Data records ->

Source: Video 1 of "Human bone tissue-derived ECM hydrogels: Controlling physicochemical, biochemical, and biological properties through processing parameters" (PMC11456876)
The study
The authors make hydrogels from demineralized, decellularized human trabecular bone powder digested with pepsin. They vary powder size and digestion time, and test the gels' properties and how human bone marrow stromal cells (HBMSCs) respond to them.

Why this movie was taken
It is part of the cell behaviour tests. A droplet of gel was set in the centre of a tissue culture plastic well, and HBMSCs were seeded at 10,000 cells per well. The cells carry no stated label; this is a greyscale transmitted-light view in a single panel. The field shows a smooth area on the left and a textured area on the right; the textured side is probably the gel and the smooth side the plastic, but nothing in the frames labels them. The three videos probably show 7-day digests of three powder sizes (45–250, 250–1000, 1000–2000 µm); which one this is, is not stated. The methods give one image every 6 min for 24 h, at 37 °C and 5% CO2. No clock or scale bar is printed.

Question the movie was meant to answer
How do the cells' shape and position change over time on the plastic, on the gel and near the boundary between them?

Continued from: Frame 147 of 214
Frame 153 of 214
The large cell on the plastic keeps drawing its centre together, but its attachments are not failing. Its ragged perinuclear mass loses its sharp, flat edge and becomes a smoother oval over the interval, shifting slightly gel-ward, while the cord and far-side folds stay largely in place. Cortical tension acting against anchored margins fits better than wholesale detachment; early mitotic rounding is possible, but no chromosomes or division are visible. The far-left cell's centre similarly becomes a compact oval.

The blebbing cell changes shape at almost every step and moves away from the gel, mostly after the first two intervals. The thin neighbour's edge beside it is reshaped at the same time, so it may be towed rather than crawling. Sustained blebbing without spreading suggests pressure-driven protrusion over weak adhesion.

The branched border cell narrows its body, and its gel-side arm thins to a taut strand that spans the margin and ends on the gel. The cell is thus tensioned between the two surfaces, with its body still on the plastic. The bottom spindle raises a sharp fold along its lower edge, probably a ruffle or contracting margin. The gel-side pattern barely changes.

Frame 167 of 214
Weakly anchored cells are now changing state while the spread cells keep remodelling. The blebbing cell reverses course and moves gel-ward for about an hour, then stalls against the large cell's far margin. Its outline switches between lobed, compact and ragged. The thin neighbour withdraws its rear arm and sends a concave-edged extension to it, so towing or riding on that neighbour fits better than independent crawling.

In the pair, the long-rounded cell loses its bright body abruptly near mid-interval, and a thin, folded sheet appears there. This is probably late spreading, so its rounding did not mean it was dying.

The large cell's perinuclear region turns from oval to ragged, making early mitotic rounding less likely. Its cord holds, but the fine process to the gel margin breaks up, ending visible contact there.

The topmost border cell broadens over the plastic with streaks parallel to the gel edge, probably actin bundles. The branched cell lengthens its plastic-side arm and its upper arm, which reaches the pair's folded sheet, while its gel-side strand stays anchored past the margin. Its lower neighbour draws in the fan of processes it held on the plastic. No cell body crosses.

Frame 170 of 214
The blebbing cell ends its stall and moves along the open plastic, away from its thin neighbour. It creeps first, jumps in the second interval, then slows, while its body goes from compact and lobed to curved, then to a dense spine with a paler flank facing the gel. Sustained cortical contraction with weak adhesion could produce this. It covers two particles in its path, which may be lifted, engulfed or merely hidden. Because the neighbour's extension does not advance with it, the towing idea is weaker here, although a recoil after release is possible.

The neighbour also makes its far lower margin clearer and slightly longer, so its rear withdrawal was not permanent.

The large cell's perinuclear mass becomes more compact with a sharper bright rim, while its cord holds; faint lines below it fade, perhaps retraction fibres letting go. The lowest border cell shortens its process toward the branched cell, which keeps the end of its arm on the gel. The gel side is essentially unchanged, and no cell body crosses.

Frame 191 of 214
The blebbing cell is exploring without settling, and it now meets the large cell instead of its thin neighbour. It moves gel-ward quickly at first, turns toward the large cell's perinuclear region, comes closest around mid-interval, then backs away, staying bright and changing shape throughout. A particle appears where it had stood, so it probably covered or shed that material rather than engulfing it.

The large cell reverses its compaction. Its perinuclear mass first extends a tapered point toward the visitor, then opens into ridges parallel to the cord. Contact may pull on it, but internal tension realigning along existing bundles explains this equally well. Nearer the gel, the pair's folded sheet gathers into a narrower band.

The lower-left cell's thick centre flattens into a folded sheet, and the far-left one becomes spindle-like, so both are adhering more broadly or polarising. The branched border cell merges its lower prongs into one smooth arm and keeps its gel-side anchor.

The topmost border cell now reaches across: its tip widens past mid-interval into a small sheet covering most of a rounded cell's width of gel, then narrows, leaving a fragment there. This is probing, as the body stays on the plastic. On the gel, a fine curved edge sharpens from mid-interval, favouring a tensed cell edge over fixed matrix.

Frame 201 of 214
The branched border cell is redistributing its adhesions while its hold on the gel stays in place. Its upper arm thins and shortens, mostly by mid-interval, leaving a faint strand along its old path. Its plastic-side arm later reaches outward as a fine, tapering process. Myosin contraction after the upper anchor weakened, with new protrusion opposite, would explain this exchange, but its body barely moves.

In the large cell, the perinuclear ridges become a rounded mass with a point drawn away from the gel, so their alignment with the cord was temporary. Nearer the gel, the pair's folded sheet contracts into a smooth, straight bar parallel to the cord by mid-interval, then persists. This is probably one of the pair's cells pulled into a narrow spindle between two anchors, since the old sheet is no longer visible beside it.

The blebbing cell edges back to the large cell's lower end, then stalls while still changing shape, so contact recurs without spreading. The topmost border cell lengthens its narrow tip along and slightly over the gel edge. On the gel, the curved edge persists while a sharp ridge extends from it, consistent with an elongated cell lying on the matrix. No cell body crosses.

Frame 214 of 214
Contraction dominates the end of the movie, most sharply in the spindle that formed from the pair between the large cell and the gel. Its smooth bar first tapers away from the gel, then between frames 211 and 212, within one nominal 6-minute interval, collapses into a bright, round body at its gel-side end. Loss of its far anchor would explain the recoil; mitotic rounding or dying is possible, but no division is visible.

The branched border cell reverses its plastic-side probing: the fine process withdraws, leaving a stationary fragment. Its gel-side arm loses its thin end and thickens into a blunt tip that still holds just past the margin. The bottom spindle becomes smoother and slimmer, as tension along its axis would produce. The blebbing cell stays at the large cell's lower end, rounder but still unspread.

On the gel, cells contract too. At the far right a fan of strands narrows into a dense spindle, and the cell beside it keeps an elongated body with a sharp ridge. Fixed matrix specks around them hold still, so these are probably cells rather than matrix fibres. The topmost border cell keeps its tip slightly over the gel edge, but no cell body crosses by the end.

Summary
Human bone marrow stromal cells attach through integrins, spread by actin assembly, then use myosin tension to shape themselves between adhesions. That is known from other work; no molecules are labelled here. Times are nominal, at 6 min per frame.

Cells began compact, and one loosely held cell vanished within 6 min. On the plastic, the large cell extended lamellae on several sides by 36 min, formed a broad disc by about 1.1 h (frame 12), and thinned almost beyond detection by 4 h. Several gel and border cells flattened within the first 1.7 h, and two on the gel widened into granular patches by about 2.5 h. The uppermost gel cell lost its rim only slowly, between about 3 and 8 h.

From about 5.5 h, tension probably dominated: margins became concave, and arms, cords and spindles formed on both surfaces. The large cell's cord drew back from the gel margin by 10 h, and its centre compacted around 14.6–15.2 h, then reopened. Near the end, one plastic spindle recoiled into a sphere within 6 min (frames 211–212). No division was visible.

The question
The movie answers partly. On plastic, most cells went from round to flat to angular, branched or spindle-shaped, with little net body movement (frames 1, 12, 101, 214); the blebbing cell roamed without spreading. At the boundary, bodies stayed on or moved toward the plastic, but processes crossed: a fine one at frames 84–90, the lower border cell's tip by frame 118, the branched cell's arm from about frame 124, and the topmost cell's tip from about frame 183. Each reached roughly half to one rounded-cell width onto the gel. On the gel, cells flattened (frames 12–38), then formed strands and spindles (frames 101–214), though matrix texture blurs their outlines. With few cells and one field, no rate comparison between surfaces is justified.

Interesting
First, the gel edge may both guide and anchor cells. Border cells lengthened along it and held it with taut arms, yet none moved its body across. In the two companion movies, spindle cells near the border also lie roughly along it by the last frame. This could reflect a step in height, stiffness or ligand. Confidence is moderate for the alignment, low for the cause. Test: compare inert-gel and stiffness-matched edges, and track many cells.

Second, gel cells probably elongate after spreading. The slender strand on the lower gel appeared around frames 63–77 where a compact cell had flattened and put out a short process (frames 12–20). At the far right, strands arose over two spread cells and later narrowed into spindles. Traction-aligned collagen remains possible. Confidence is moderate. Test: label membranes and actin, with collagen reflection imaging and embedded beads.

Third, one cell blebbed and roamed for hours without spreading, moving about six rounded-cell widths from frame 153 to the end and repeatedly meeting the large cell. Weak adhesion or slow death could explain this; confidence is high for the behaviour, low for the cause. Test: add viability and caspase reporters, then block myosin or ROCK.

Exercise details ->
Write out exactly the lines that fall from the line with "The authors make" to the line with "Why this movie was taken" in the records above, keeping both ends.

Expected answer ->
The authors make hydrogels from demineralized, decellularized human trabecular bone powder digested with pepsin. They vary powder size and digestion time, and test the gels' properties and how human bone marrow stromal cells (HBMSCs) respond to them.

Why this movie was taken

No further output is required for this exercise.